■ Exercise aim: Copy exactly the lines of the material below, starting with the first and including the line that holds "Why this movie was taken".

■ Extracted material:

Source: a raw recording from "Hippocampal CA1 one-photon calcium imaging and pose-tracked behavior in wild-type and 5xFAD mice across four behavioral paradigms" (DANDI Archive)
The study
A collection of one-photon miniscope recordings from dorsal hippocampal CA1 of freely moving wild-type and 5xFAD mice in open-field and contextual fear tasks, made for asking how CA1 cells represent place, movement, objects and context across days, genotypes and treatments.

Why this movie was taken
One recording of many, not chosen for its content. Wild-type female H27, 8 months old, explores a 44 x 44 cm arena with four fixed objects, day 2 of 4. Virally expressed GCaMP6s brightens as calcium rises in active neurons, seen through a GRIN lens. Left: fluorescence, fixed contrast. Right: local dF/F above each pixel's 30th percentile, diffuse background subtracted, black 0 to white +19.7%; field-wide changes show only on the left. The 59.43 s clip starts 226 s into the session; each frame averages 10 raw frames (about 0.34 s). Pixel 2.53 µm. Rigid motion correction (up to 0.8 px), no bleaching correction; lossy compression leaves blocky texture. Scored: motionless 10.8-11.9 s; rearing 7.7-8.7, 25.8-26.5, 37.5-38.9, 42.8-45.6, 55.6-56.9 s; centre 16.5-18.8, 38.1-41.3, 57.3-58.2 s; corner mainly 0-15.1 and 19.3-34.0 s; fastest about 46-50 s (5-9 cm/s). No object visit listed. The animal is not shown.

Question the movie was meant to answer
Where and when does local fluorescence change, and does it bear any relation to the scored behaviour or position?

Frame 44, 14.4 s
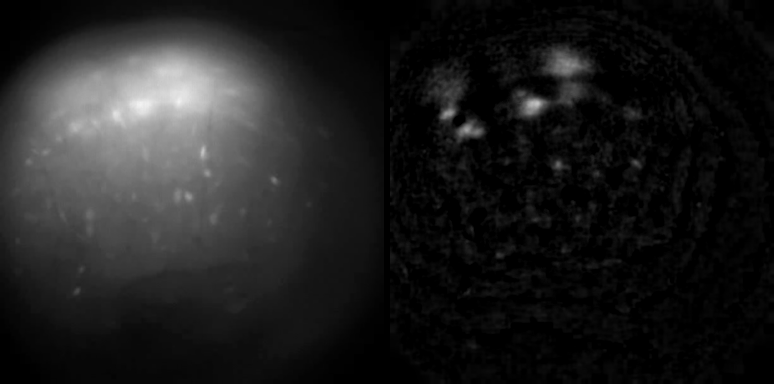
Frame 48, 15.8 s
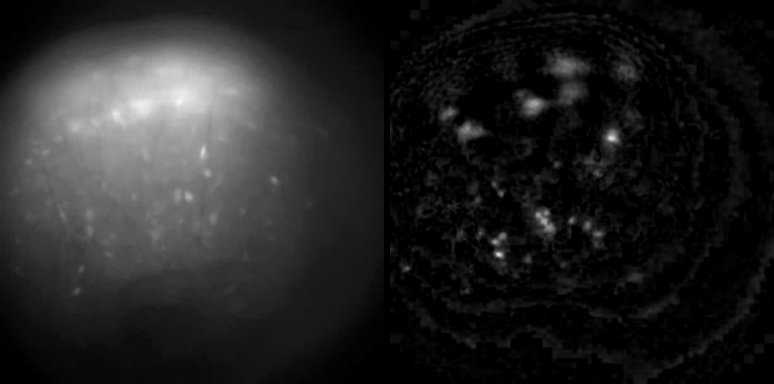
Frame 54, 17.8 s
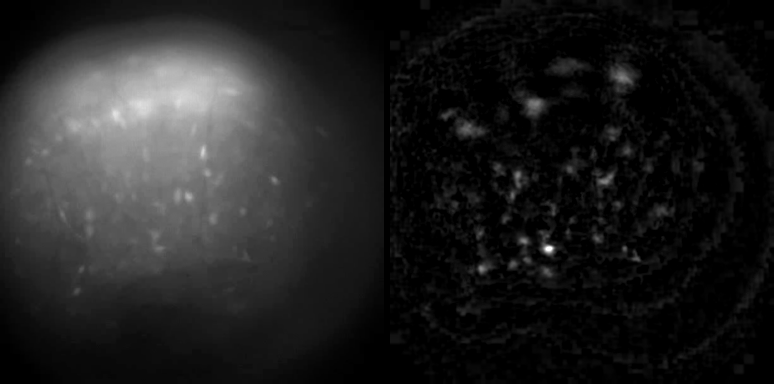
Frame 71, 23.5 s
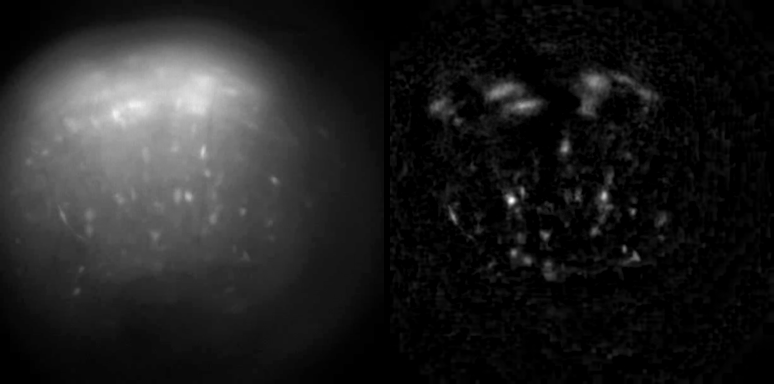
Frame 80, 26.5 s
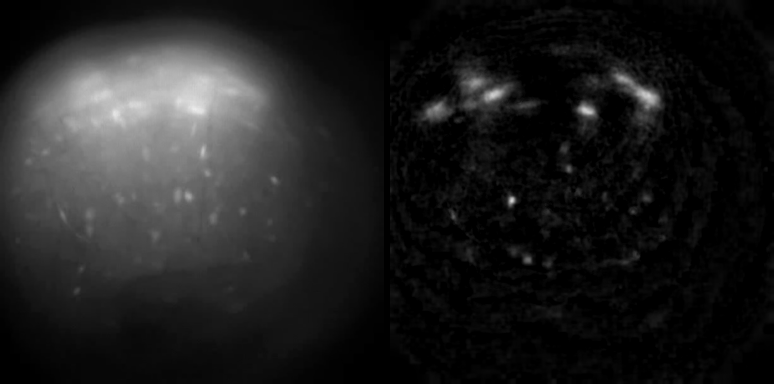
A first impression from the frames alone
Diffuse fluorescence away from the band rises just before the mouse leaves the corner, twice. Seen and measured in the notes: raw fluorescence away from the band climbs from about 14.8 s and 32.2 s, ahead of the scored corner exits at 15.1 and 34.0 s, by roughly 10-25%, but only 2-4% in the band. It broadly follows speed. Inference: a regional input or arousal signal that precedes departure, carried by neuropil or out-of-focus cells. Movement-linked blood absorption is a real alternative, but it would also have to explain the weak change in the band. With only two exits and coarse scoring, a lead over departure is not established.

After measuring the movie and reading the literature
Background glow follows movement; no early warning shown
In this hippocampus recording the diffuse glow brightens around two moments when the mouse leaves a corner, but across 18 exits in six clips it does not reliably brighten beforehand, and in all six clips it rises and falls with walking speed.

What could not be tested comes first. Behaviour is known only as zone times and 2 s speed means, so nobody can say from these clips whether fluorescence leads movement onset; image jitter did not work as a substitute. There is no calcium-independent channel.

The brightening itself is real. Away from the bright band, raw fluorescence rose 18.7% around the 15.1 s corner exit and 16.5% around the 34.0 s exit; the band mean rose 3-5%. Onset was 14.75 s, one averaged frame before the first exit, and about 32.9 s, with 43% of the rise complete before the second. The third exit in the clip had no rise.

The lead does not repeat. Across 18 exits in six clips from five wild-type mice, only 3 were strikingly bright in the second before exit and 11 of 18 exceeded the median (p 0.18). Brightening after exit is common: 15 of 18 (p 0.008), and 13 of 16 without the original pair (p 0.03). This fits an animal that has started walking, since it must move to cross a zone line.

Speed coupling does repeat: r 0.51-0.90 in 6 of 6 clips, best at zero lag, and 0.44-0.91 after detrending, though the main clip falls from 0.70 to 0.45. Movement-linked CA1 calcium activity is already known in cells of freely moving mice (PMC4221229), with a synchronous subpopulation rise at run onset in virtual reality (PMC12712063).

The carrier is less certain. Light outside the lens stepped up 56-65% at both exits, probably stray arena light (inference), about two grey levels against twelve in the tissue. Dark-structure contrast rose as much as background in event 1 but less in event 2 and in the largest rise of another mouse; bright-spot contrast exceeded background in event 1 but not in event 2. A common gain change is therefore not excluded. Simple blood absorption fits poorly in sign (established knowledge) and in timing: rat CA blood volume follows running by 0.8-1.6 s (PMC7713412).

The weak band mean is not evidence of a spared region: its pixels changed in opposite directions, and in the four other mice the brightest zone followed speed. H27's band followed speed weakly on day 2 and late on day 3, a lead from one animal.

Commitment: movement-related calcium fluorescence about 65%, gain change 20%, preparatory input 10%, stray light alone 5%. Seen: the rises, speed coupling, off-lens steps, no reliable pre-exit brightening. Inferred: calcium as carrier and any cause.

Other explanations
1. Preparatory or arousal input before movement: about 10%; not excluded. For: onsets before zone crossing in 2 of 3 exits here; LC axons in CA1 ramp over 2 s before motion (PMC11540301). Against: 3 of 18 exits with strong pre-exit brightness, p 0.18. A lead over movement itself is untested.

2. Common gain change (blood absorption, focus, illumination): about 20% as the main cause. For: in event 1 dark-structure contrast rose as much as background (1.097 [1.046-1.208] vs 1.090), nearly so in H27 day 3 (1.146 vs 1.167), and partly elsewhere. Against: smaller than background in event 2 (1.031 [1.002-1.077] vs 1.110) and in the largest rise of another mouse (1.381 vs 1.523); stray light also lowers this ratio. Band pixels of opposite sign are not decisive, since independent cells could overlie a gain. Rat CA blood volume follows peak speed by 0.8-1.6 s (PMC7713412); more absorption should dim the image (established knowledge).

3. Stray arena light: shown to contribute, about 5% as main cause; too small, and later than the middle-field onset.

4. A separate input sparing the band: weak. The band mean averages opposed pixels; in the four other mice the brightest zone follows speed too (r 0.49-0.89).

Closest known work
Nearest: PMC4221229 (opened): freely moving CA1 one-photon imaging; event rate higher in active than inactive periods (0.82 vs 0.63 events/min/cell). Same: CA1 calcium goes with movement. Differs: extracted cells, GCaMP3, 1 min bins. What is left here is only that the raw background of these six clips does likewise.

PMC12712063 (opened): a CA1 pyramidal subpopulation rises synchronously at run onset, another is suppressed; VR task, neurons not background.

PMC11540301 (opened): LC axons in CA1 ramp 2 s before motion; axons, VR.

PMC6338468 (opened): striatal cholinergic neuropil rises about 2 s before somatic events; other region and cell type.

PMC7713412 (opened): rat hippocampal blood volume follows running speed by 0.8-1.6 s; bears on the absorption rival.

PMC13400744 (no match), PMC7047771 and PMC12219470: opened, not informative for this.

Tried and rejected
Least-variable spots as a gain test: biased by selection, replaced by shadows and bright spots chosen from the mean image, result mixed. Regressing out dim pixels: invalid in the three cropped videos, where they carry tissue signal and speed correlation falls to -0.23, -0.07 and 0.35; in rec_16240084 they are black. In the two H27 clips, where they are mostly off-lens, correlation survives (0.74, 0.73). Image jitter as movement proxy: a first script failed, the second showed no usable tracking of speed. PCA: first component 52%, mainly outside the band, mixed sign within it.

Averaging and excerpting: 10-frame averaging limits timing to 0.34 s and could hide or shift a sub-second lead. The clip excerpt holds only three exits, which could make two look like a pattern. The left panel has fixed contrast and no baseline subtraction, so display scaling did not create the rise. Lossy compression affects fine texture and so the contrast tests, but is unlikely to make a 17-19% regional rise (inference).

■ Response to this exercise:
Source: a raw recording from "Hippocampal CA1 one-photon calcium imaging and pose-tracked behavior in wild-type and 5xFAD mice across four behavioral paradigms" (DANDI Archive)
The study
A collection of one-photon miniscope recordings from dorsal hippocampal CA1 of freely moving wild-type and 5xFAD mice in open-field and contextual fear tasks, made for asking how CA1 cells represent place, movement, objects and context across days, genotypes and treatments.

Why this movie was taken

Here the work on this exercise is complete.